Being that most of the people I used to hang out with were either absent or went home early to take care of their infants, I spent most the night with people that I never hung out with much at all in high school. After the bar, we headed to Adam Walter's house for some pizza, beer, beer pong, flip cup and weed. Whatever resemblance our reunion had to an adult gathering was quickly lost. Adam is going through a divorce right now and although his wife and kids were [obviously] absent, the signs of them were everywhere: photographs, kid's drawings, safety plugs for electrical outlets and toys everywhere. I have to admit that it was a bit surreal to be throwing ping pong balls into plastic cups filled with beer in the middle of this environment, though admittedly, the beer was Leffe. Too drunk to drive home, I passed out in a bed with 2 other people. When I woke up at 6 AM, I felt bad about leaving a house with quite a bit of pizza, beer and puke on different parts of the floor for Adam to clean up, but I wouldn't have even know where to start.
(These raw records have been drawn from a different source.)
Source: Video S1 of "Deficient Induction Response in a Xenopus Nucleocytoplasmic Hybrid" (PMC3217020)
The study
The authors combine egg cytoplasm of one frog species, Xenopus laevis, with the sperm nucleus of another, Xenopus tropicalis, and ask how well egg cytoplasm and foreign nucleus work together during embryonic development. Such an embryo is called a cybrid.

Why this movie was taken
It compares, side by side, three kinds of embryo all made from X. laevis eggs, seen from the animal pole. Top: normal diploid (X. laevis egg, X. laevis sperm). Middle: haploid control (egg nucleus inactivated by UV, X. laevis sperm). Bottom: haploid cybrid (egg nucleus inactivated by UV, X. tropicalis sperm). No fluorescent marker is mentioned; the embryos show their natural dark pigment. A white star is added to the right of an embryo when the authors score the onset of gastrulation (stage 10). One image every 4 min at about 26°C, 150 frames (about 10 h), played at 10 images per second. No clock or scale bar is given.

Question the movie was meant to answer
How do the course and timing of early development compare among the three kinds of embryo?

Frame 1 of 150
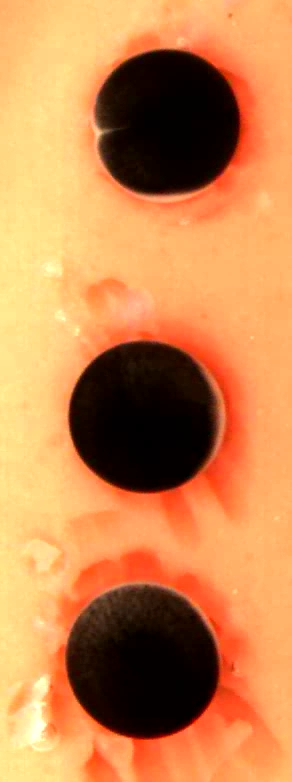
Three large single cells, all X. laevis eggs, are at or near the start of cleavage. Egg cytoplasm supplies nearly everything needed at this stage: yolk, maternal mRNAs and proteins, membrane stores, and the Cdk1-cyclin B oscillator that times division. In normal Xenopus, about a dozen rapid, nearly synchronous divisions run without growth and with little transcription. At the mid-blastula transition, as the ratio of DNA to cytoplasm rises, cycles lengthen and zygotic genes switch on in earnest, and gastrulation later depends on their products. The dark cortical pigment marks the animal half.

The comparison separates two variables. The haploid control has half the diploid's DNA in similar cytoplasm; the cybrid is also haploid, but its genome comes from X. tropicalis. Early cleavage should therefore test mainly the maternal machinery, and later stages how well that machinery works with the foreign genome.

The diploid has begun cytokinesis: a furrow, probably the first, notches its margin, where an actomyosin ring would be constricting and paler new membrane is being exposed. The haploid control and cybrid remain round, with no visible furrow even in the close-up of the cybrid, so they appear uncleaved, though dense pigment could hide a shallow furrow. A small lag could simply reflect fertilization time or UV handling.

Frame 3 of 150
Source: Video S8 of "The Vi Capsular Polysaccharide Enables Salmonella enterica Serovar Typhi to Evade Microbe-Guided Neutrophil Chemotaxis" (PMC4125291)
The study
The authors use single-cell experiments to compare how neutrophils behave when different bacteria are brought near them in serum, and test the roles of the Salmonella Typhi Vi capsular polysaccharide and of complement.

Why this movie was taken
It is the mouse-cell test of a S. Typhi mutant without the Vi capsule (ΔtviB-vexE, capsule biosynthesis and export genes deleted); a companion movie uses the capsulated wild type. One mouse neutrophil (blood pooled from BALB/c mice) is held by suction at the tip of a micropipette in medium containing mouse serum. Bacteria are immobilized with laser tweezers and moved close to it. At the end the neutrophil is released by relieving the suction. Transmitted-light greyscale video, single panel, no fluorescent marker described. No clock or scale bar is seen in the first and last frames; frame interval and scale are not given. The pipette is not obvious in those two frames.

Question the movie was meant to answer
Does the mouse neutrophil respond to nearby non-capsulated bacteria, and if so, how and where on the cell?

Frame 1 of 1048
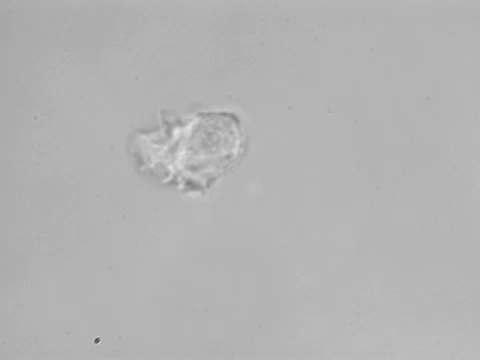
The neutrophil is a chemotactic phagocyte, and the experiment asks whether it can sense *S.* Typhi lacking Vi before touching it. In other work, serum complement deposits C3b on exposed bacterial surfaces, and further cleavage releases C5a, which diffuses away. C5a receptors signal through Gi, PI3K and Rac to drive Arp2/3-dependent actin assembly, pushing out a pseudopod where receptor occupancy is highest. Formyl peptides from the bacteria could act similarly. C3b and its fragment iC3b also opsonise bacteria for uptake through complement receptors. In human serum, Vi inhibits IgM binding and complement deposition, although removing it did not measurably raise bulk C5a (PMC12068720), so a stronger local C5a signal around the mutant is an expectation, not a given. A trapped bacterium acts as a movable source, so a true response should form on the facing side and follow it.

For now the neutrophil is alone and already active. It is not a resting sphere: a rounded, granular body carries irregular folds and ruffles along one flank, which suggests ongoing actin protrusion, perhaps from handling or serum priming. This uneven baseline means that ruffling alone will not count as a response. No pipette is evident, so the cell is probably not yet held. The one dense speck far from the cell sits at the same place in the companion recording of the capsulated strain, so it is dirt in the light path, not a bacterium. No directed response can be judged yet.

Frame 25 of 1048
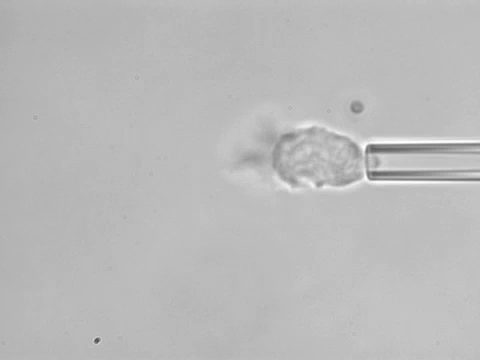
The neutrophil is now gripped by gentle suction, with only a small tongue of cell drawn into the pipette, and its pre-existing polarity is being reorganised. Just after capture, a rounded granular body sits at the mouth while a folded, ruffled front extends obliquely away, probably driven by continuing actin assembly. That front then swings toward the pipette axis, and the distinct body and front merge into a compact, crinkled oval. Blurred lobes remain at the free end, so part of the front may have tilted out of focus rather than retracted.

A round, dense particle, probably the trapped bacterium, was first held well beyond the free end and has since been moved to the cell's flank near the pipette, without touching. No pseudopod yet points at it. The reshaping could reflect a weakened original front as the signal source moved, but spontaneous ruffling or suction could also explain it.

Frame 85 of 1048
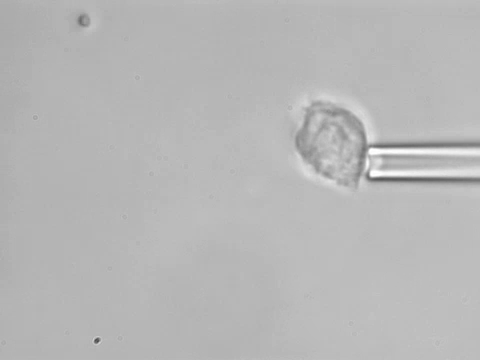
The neutrophil shifts its protrusive front from the pipette axis toward the flank where the probable bacterium is held, fitting early chemotactic steering but not proving it. The free-end lobes first splay into two folds and then give way to protrusion on the bacterium's side, while the body rounds up. As focus changes, this front sharpens into a broad, crinkled pseudopod beside a granular body, supporting the earlier guess that part of it lay out of focus rather than having retracted.

C5a diffusing from the bacterium could bias Rac-driven actin assembly this way, but the front leans to one side of the particle and never touches it, so spontaneous turning remains possible.

The same bacterium is then drawn straight back from the flank and carried far off beyond the free end. As it leaves, the elongated cell shortens and its ragged front stays on the old side without growing further, as expected if a nearby source was sustaining it. In human neutrophils, pseudopods begin retracting within seconds when the target is removed (PMC5445147). A small point beside the pipette may be a uropod. Whether the front advances along the new direction is a better test.

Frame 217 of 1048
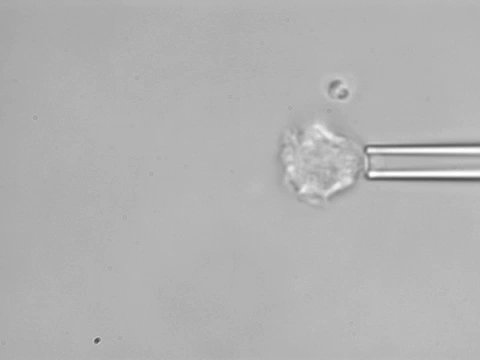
The neutrophil follows the source to its opposite flank and builds a front facing it almost directly, which strengthens the case for remote sensing. Once the bacterium has been carried round, the cell first rounds up and puts out a small lamella beside the pipette, on the facing side. The point I suggested was a uropod is therefore more likely the start of this lamella. It shrinks, a thin spike forms at the free end, and folds then sweep toward the bacterium and grow by about frame 139 into a broad, ragged pseudopod on its side. The trap gains a second bacterium at about frame 131, during this growth, so the signal probably strengthened mid-turn. With human neutrophils, single trapped bacteria went unrecognised without contact while clusters were sensed (PMC5445147).

The front then leans toward the free end, just before and while the resulting doublet is carried round beyond it to the first flank. There the turn stalls: the front splits into two lobes, one near the free end and one lingering on the old side, and these give way to ruffles around much of the edge, including the side facing the doublet.

Old Rac-actin activity probably decays while new activity competes with it, delaying the turn. A focus change exaggerates the final ruffling, no contact is seen, and spontaneous turning is not excluded.

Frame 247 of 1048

To me this all brings about the question of how you really know someone. I haven't seen most of these people in 15 years. They weren't there for everything that's happened in my adult life: college, careers, relationships coming and going, moving from place to place. And I haven't seen what has happened in their lives either. I wasn't their at their college graduations, when they passed their medical school board exams, at their weddings or when their kids were born. But do we know each other any less? Maybe we are a product of all our experiences. Maybe we continue to grow as we get older like magnificent trees. But maybe we begin our lives as wonderfully pure beings, slowly peeling away like the layers of an onion, until nothing is left but tears. Maybe the ones who knew us as children are really the ones who know us best; before we had traveled so far down our path of decline and decay. Before we lost all innocence. Before we became so cynical that we no longer knew what we believe, or if we believed anything at all.

Or maybe it is both. Maybe we are what we were, what we are now and what we will be all at once. Those that knew us as children and adults do indeed have a more complete picture, even if they only see a brief snapshot every five years because they can put that picture in context.

Unfortunately no one can see the people we have not yet become... or what we will never become.